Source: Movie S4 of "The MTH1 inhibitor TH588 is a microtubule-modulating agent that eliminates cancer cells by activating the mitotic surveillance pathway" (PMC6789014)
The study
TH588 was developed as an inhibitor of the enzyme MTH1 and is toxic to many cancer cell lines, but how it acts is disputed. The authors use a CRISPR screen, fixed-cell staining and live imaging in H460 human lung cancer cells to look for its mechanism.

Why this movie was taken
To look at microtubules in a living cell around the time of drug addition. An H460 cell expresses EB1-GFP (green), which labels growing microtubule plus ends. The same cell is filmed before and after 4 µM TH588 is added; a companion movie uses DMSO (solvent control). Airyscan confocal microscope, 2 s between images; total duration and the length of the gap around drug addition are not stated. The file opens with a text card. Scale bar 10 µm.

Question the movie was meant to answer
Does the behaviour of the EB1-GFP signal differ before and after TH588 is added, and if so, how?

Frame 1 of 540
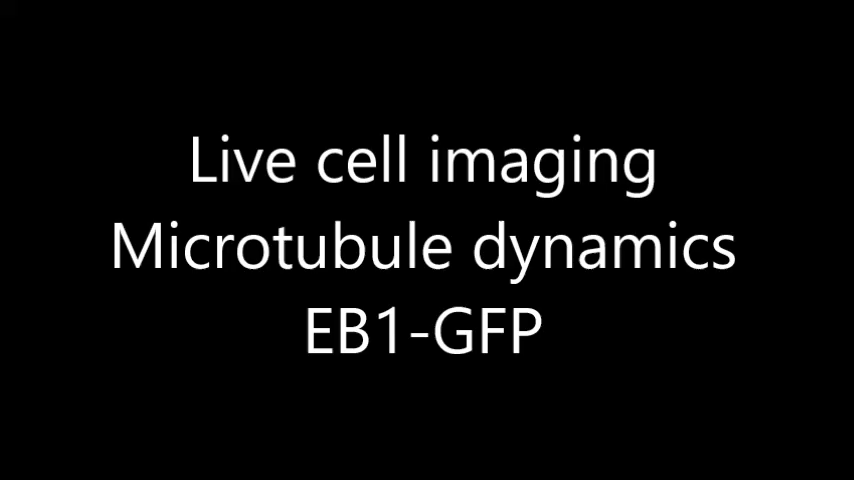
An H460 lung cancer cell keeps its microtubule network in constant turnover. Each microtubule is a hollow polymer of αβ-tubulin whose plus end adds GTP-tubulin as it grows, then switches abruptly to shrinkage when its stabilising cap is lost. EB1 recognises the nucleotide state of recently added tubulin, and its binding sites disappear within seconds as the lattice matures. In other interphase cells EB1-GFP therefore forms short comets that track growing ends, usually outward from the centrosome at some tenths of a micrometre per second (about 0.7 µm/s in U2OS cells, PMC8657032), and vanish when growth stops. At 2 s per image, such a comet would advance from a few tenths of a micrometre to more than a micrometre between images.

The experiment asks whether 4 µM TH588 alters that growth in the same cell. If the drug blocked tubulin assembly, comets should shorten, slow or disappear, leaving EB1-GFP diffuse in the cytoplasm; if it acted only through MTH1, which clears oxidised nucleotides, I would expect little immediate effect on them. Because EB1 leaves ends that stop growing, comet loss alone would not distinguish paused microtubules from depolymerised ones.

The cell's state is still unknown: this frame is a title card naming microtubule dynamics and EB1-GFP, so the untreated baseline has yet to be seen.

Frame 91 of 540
* * * * * * *
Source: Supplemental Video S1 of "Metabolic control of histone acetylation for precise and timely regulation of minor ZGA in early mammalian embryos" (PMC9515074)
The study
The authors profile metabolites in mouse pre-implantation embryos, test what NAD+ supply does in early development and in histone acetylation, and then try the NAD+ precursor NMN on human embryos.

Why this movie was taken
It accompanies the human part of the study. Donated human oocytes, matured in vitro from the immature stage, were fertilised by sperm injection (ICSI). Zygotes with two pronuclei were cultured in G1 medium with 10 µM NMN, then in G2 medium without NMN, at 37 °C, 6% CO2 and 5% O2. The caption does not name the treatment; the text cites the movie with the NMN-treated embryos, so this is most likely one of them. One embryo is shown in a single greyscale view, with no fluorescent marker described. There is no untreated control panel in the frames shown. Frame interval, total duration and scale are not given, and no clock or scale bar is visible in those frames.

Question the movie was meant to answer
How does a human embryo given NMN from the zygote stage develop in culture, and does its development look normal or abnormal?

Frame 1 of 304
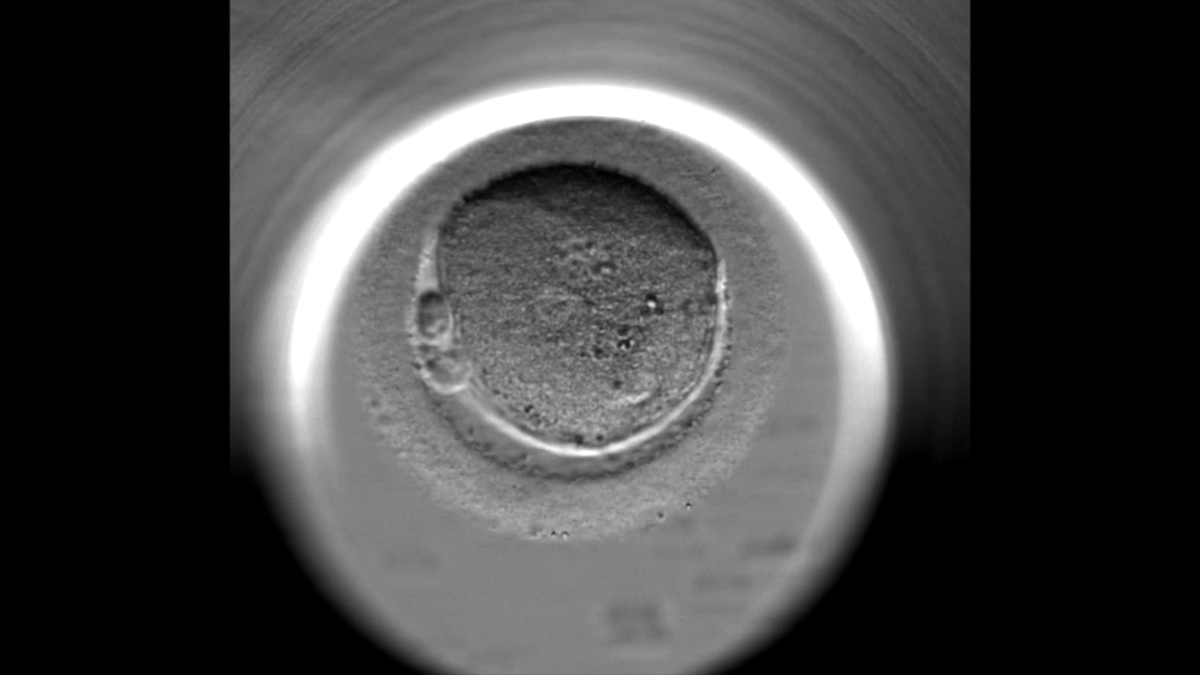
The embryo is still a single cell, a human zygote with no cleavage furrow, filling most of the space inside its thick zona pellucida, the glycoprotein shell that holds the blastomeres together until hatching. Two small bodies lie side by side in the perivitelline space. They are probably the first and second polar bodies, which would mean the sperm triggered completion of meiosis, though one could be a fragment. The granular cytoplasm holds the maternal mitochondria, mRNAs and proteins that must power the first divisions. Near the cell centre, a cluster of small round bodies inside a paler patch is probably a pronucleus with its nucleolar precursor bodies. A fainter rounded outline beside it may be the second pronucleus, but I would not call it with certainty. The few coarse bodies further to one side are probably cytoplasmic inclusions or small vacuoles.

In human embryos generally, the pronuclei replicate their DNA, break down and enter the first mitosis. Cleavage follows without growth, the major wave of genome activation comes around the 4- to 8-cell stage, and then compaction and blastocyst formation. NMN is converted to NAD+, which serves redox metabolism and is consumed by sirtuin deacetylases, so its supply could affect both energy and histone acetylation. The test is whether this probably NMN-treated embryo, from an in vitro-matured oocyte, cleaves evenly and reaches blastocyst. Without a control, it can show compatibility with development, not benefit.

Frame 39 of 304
* * * * * * *
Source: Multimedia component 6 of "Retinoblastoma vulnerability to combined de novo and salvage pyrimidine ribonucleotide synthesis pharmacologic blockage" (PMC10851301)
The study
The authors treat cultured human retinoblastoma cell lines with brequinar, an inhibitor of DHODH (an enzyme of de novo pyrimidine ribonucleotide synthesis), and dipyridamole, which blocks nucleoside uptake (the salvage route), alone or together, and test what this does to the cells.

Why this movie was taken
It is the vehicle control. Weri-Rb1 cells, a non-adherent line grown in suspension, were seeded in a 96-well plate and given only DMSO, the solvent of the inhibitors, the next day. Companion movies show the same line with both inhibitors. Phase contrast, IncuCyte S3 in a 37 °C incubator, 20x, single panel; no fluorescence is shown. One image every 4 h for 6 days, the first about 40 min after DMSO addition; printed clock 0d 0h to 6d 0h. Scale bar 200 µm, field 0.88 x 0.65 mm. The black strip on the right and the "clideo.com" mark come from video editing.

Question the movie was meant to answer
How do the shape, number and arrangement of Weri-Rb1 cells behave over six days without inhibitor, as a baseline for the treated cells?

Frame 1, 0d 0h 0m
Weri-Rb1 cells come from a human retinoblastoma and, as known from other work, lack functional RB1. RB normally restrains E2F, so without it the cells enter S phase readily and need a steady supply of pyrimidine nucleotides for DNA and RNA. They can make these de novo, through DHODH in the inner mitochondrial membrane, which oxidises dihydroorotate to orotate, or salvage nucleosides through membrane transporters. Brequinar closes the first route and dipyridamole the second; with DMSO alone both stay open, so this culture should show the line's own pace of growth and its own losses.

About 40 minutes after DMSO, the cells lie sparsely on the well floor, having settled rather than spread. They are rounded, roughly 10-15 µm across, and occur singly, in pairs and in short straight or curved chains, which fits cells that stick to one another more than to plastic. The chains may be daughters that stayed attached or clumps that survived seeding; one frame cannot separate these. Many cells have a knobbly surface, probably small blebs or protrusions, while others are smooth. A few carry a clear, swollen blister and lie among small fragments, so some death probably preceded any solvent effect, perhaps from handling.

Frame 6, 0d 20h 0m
* * * * * * *
=== ASSIGNED TASK ===
Look through the records above and please copy every line in which the string "Source" occurs.

=== RESPONSE ===
Source: Movie S4 of "The MTH1 inhibitor TH588 is a microtubule-modulating agent that eliminates cancer cells by activating the mitotic surveillance pathway" (PMC6789014)
Source: Supplemental Video S1 of "Metabolic control of histone acetylation for precise and timely regulation of minor ZGA in early mammalian embryos" (PMC9515074)
Source: Multimedia component 6 of "Retinoblastoma vulnerability to combined de novo and salvage pyrimidine ribonucleotide synthesis pharmacologic blockage" (PMC10851301)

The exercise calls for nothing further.